- **ASSIGNMENT**: Copy, from the material below, each line that contains the word "device".

- **SOURCE INFORMATION**:
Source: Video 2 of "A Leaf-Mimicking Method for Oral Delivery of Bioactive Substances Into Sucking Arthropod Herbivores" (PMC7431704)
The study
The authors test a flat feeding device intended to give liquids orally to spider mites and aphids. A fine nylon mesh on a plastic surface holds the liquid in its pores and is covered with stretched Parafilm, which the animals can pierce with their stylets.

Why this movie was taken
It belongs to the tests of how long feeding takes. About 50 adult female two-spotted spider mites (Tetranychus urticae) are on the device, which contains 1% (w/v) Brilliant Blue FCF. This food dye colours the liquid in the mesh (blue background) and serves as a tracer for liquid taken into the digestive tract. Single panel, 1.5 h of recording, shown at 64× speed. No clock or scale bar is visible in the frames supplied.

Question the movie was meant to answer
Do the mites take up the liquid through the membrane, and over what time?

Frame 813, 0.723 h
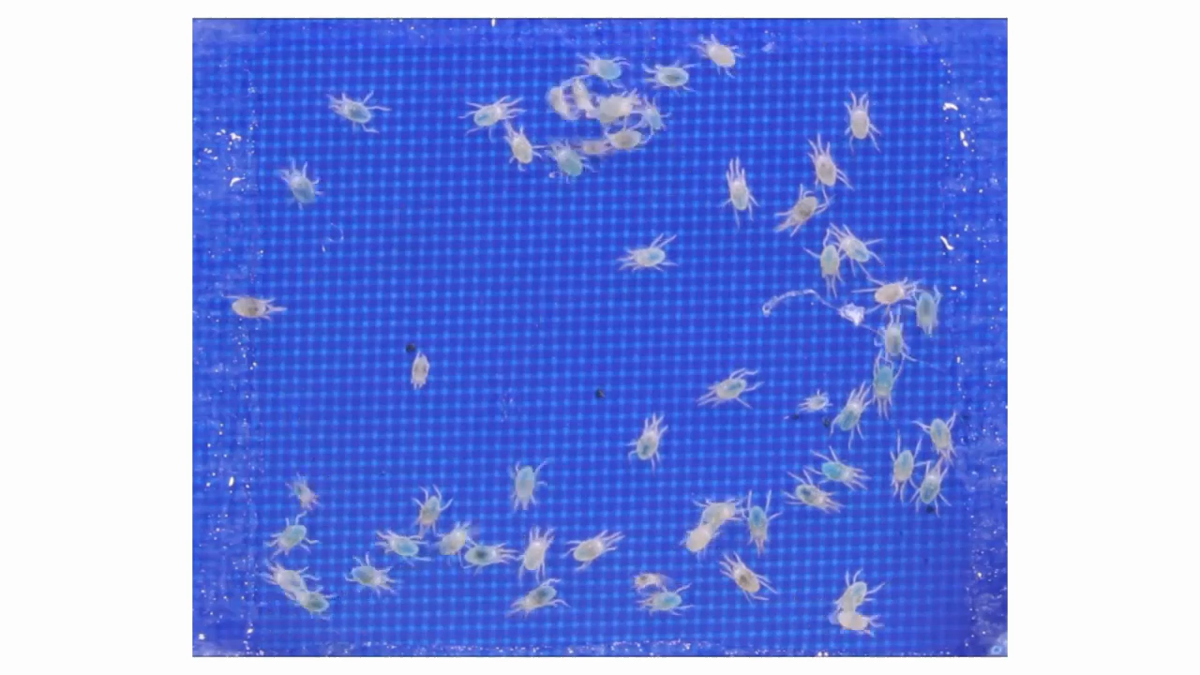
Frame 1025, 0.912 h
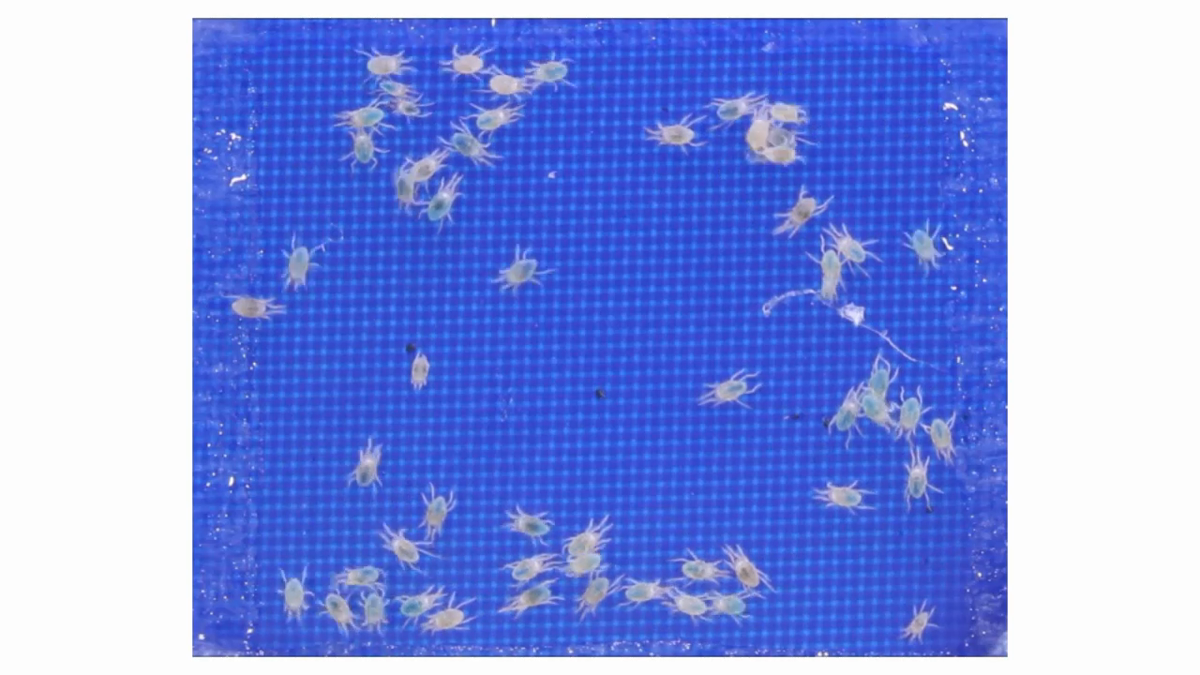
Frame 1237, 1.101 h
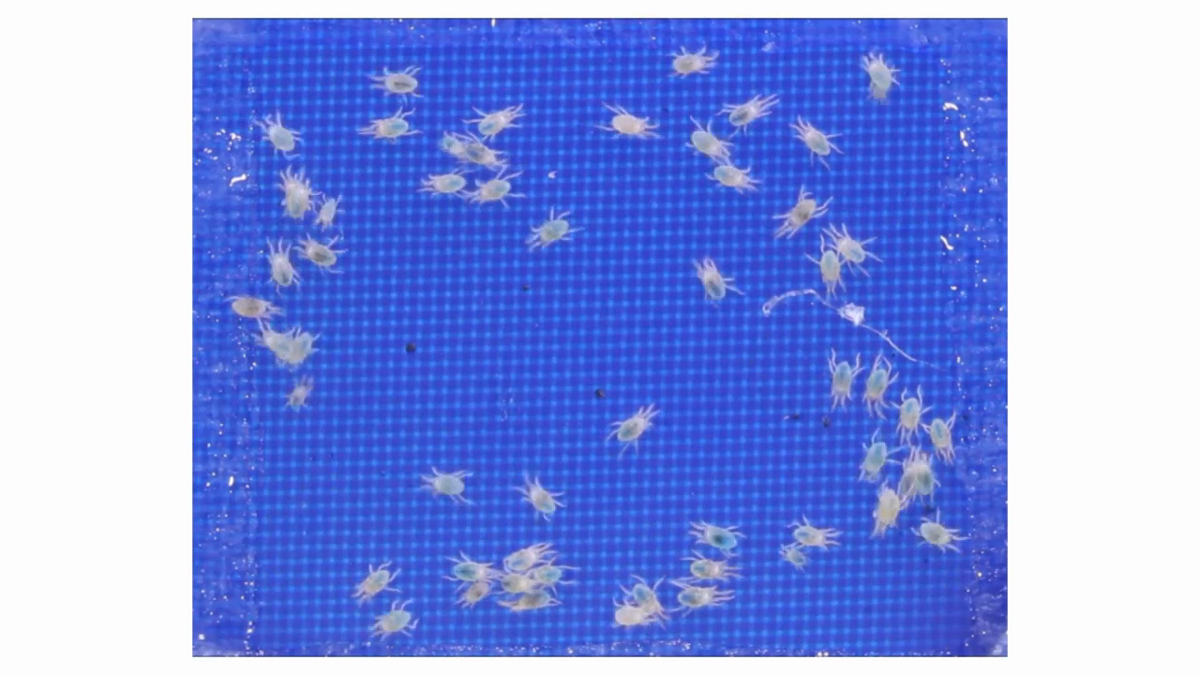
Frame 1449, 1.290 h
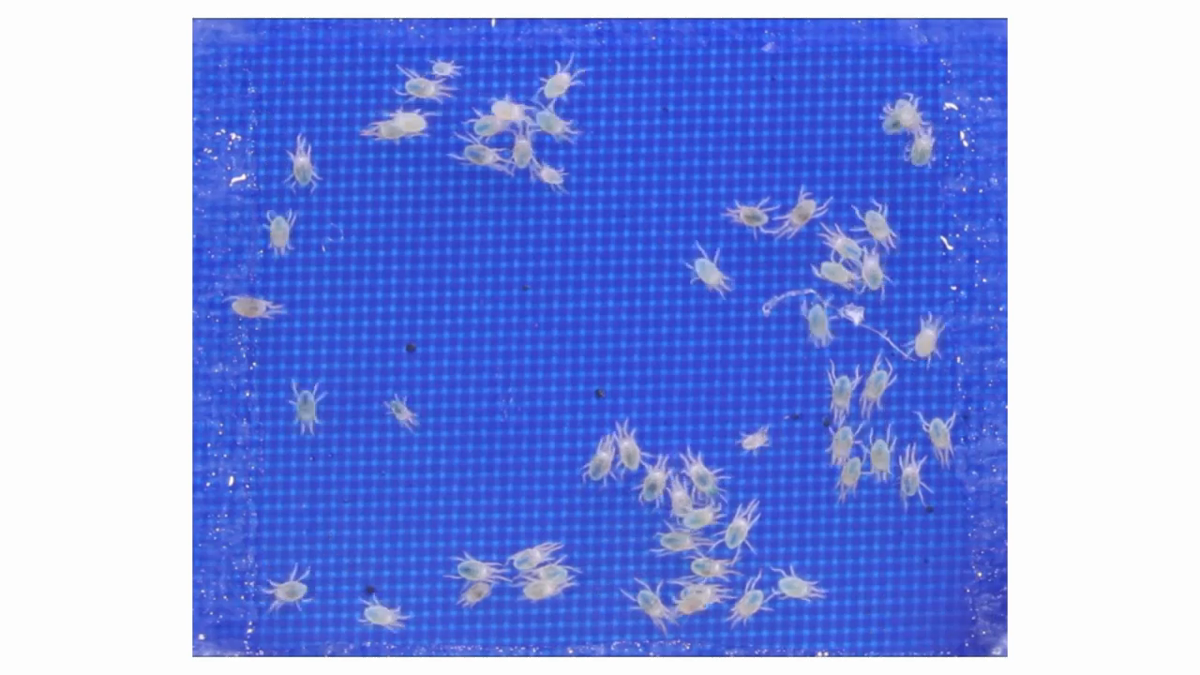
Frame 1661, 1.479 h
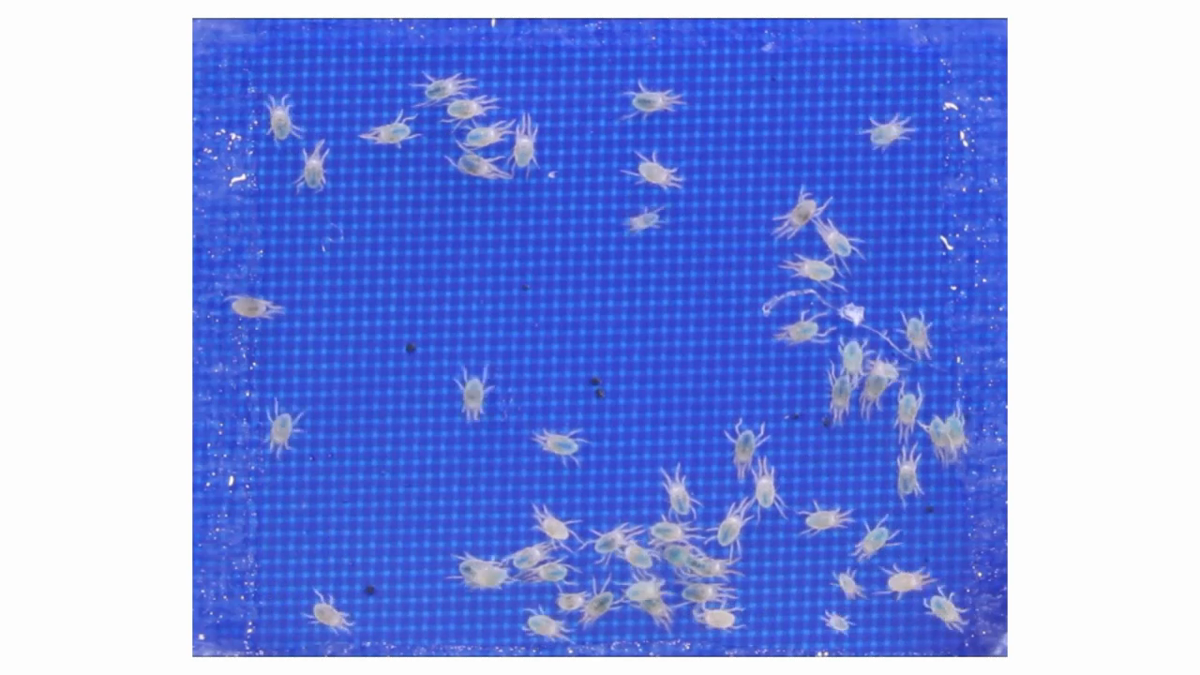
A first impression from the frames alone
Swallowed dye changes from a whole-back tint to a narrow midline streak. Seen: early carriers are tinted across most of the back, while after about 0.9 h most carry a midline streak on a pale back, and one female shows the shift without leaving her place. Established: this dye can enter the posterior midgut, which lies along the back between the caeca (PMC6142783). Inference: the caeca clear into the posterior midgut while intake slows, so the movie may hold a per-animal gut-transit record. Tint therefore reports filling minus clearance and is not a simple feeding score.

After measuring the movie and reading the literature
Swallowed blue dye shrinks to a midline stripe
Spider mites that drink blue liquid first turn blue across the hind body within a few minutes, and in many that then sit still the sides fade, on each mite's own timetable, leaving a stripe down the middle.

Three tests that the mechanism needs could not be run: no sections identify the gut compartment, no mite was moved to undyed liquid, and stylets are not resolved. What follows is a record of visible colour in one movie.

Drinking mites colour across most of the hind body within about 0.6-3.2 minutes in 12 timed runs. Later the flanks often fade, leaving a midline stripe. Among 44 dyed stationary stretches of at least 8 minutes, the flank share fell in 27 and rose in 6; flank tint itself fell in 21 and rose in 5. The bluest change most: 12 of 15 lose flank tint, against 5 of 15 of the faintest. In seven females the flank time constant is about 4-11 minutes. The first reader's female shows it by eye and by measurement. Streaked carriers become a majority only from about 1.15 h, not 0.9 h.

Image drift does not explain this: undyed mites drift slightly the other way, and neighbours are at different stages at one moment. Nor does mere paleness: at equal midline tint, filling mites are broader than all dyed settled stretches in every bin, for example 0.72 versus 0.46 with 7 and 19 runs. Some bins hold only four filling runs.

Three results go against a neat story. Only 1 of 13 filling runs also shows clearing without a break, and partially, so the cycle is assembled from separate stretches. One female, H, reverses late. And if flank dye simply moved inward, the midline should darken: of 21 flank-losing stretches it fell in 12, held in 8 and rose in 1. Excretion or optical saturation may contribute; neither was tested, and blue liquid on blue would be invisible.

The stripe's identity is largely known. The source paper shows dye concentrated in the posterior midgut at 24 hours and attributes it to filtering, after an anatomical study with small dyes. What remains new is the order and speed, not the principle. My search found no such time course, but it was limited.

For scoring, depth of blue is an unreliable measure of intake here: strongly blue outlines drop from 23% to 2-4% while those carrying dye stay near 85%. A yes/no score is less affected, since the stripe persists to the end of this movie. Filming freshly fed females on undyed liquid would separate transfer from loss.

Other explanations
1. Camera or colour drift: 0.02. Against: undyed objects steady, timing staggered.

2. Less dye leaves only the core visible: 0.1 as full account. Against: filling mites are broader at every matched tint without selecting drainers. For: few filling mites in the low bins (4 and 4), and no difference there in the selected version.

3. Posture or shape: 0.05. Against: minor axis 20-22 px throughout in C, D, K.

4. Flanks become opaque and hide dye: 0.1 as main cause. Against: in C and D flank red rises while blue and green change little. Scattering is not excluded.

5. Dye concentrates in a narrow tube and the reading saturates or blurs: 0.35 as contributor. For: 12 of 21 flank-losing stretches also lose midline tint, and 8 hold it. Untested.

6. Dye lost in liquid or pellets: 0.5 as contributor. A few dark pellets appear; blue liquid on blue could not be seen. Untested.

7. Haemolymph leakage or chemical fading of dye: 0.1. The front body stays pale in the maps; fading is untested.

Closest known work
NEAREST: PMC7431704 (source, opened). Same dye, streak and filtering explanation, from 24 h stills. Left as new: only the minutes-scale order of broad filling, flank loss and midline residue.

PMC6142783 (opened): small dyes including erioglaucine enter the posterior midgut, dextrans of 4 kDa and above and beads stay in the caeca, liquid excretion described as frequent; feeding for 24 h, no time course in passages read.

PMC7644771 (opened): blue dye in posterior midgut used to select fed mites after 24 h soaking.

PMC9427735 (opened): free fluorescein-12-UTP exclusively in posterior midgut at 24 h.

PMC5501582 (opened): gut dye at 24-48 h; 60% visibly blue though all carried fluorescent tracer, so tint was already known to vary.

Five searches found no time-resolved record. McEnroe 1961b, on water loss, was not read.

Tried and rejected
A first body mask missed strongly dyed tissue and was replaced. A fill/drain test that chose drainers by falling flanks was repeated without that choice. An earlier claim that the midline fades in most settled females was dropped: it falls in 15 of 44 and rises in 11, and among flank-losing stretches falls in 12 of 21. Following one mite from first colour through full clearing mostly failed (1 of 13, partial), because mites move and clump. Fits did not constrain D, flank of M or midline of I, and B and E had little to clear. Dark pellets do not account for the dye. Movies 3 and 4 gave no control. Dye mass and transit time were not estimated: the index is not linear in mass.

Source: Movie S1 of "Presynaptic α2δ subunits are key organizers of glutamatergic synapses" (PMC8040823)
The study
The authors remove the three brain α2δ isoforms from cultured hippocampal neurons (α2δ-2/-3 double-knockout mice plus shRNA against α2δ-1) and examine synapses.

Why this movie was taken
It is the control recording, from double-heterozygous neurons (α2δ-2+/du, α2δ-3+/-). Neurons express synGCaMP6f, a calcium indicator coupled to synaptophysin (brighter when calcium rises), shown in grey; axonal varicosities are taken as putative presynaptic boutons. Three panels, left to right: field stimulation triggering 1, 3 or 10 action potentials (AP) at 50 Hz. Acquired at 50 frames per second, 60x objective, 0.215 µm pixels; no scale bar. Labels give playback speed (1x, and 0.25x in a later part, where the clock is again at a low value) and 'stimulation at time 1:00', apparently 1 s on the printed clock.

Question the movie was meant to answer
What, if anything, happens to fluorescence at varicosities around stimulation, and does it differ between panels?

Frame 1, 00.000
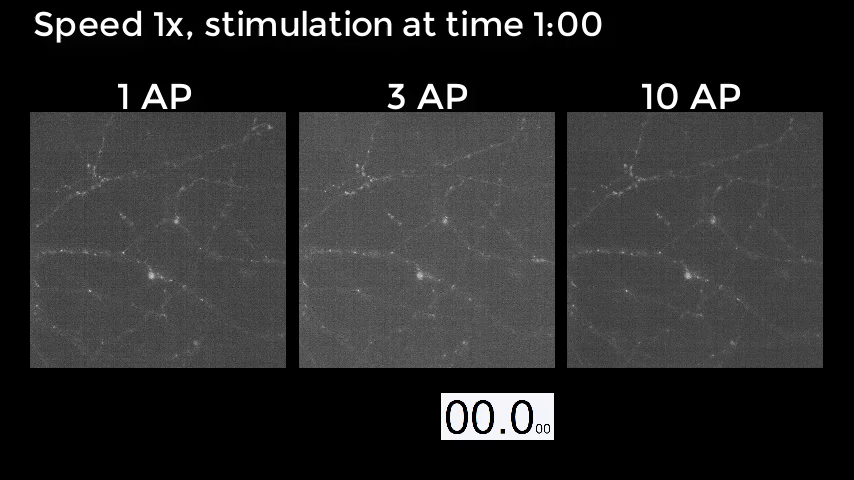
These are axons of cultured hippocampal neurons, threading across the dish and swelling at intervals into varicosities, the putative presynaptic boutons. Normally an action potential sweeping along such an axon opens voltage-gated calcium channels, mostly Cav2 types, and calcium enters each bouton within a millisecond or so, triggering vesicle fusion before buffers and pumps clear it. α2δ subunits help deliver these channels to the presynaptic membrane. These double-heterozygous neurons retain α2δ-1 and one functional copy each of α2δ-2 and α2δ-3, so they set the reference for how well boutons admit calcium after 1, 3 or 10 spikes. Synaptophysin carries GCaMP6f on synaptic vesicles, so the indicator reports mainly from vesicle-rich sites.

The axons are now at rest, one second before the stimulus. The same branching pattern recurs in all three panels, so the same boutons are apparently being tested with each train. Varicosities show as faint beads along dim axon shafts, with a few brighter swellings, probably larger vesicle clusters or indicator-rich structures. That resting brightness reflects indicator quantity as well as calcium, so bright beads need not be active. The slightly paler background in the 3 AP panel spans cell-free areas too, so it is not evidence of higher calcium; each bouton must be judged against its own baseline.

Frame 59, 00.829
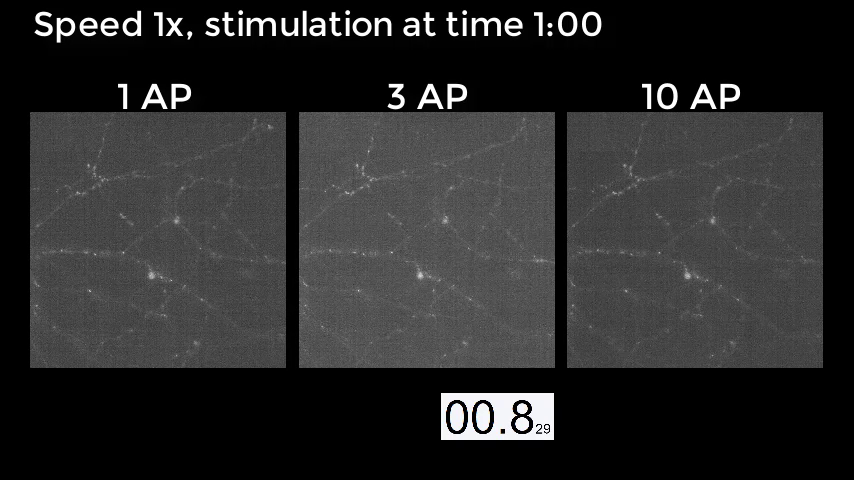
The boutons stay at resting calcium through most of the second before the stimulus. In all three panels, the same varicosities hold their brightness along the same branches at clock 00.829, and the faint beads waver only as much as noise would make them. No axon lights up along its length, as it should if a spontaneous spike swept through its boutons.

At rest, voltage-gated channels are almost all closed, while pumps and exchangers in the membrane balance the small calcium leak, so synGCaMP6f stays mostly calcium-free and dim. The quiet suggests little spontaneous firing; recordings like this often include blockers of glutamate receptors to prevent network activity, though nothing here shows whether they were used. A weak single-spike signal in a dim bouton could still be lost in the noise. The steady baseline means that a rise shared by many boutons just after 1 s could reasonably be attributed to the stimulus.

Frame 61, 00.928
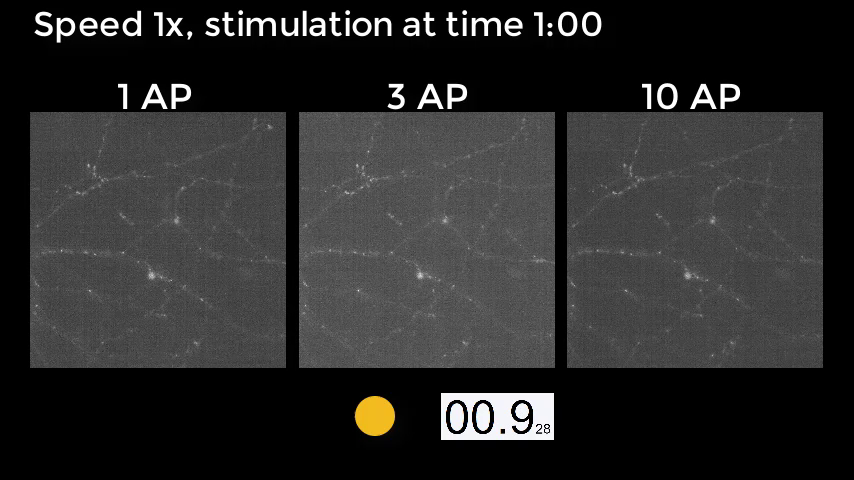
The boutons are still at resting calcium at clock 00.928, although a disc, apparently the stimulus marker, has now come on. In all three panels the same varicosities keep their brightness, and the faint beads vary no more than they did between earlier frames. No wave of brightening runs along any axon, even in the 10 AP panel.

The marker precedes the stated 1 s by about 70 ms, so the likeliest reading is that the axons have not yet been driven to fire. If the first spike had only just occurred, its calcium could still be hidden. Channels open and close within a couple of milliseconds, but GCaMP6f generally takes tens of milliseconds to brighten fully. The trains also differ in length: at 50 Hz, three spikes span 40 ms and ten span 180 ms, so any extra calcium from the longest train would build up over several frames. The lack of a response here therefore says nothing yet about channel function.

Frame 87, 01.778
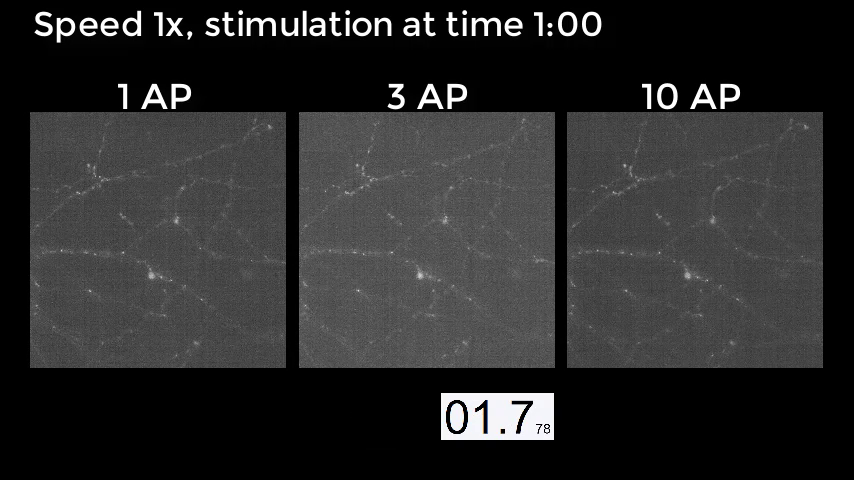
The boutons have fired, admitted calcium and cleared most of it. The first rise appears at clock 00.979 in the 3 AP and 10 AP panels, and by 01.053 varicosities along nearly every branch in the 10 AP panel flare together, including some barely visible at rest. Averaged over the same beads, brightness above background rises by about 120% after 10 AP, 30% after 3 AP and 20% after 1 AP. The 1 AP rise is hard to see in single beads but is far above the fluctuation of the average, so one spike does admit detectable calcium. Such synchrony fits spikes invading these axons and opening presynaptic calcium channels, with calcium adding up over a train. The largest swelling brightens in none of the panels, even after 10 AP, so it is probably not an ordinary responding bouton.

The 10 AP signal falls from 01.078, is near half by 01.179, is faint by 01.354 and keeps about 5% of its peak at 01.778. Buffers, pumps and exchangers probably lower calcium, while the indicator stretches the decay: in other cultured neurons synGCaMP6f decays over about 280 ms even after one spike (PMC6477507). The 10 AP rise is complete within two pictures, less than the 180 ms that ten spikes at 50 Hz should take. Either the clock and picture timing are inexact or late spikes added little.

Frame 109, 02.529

- **WRITTEN RESPONSE**:
The authors test a flat feeding device intended to give liquids orally to spider mites and aphids. A fine nylon mesh on a plastic surface holds the liquid in its pores and is covered with stretched Parafilm, which the animals can pierce with their stylets.
It belongs to the tests of how long feeding takes. About 50 adult female two-spotted spider mites (Tetranychus urticae) are on the device, which contains 1% (w/v) Brilliant Blue FCF. This food dye colours the liquid in the mesh (blue background) and serves as a tracer for liquid taken into the digestive tract. Single panel, 1.5 h of recording, shown at 64× speed. No clock or scale bar is visible in the frames supplied.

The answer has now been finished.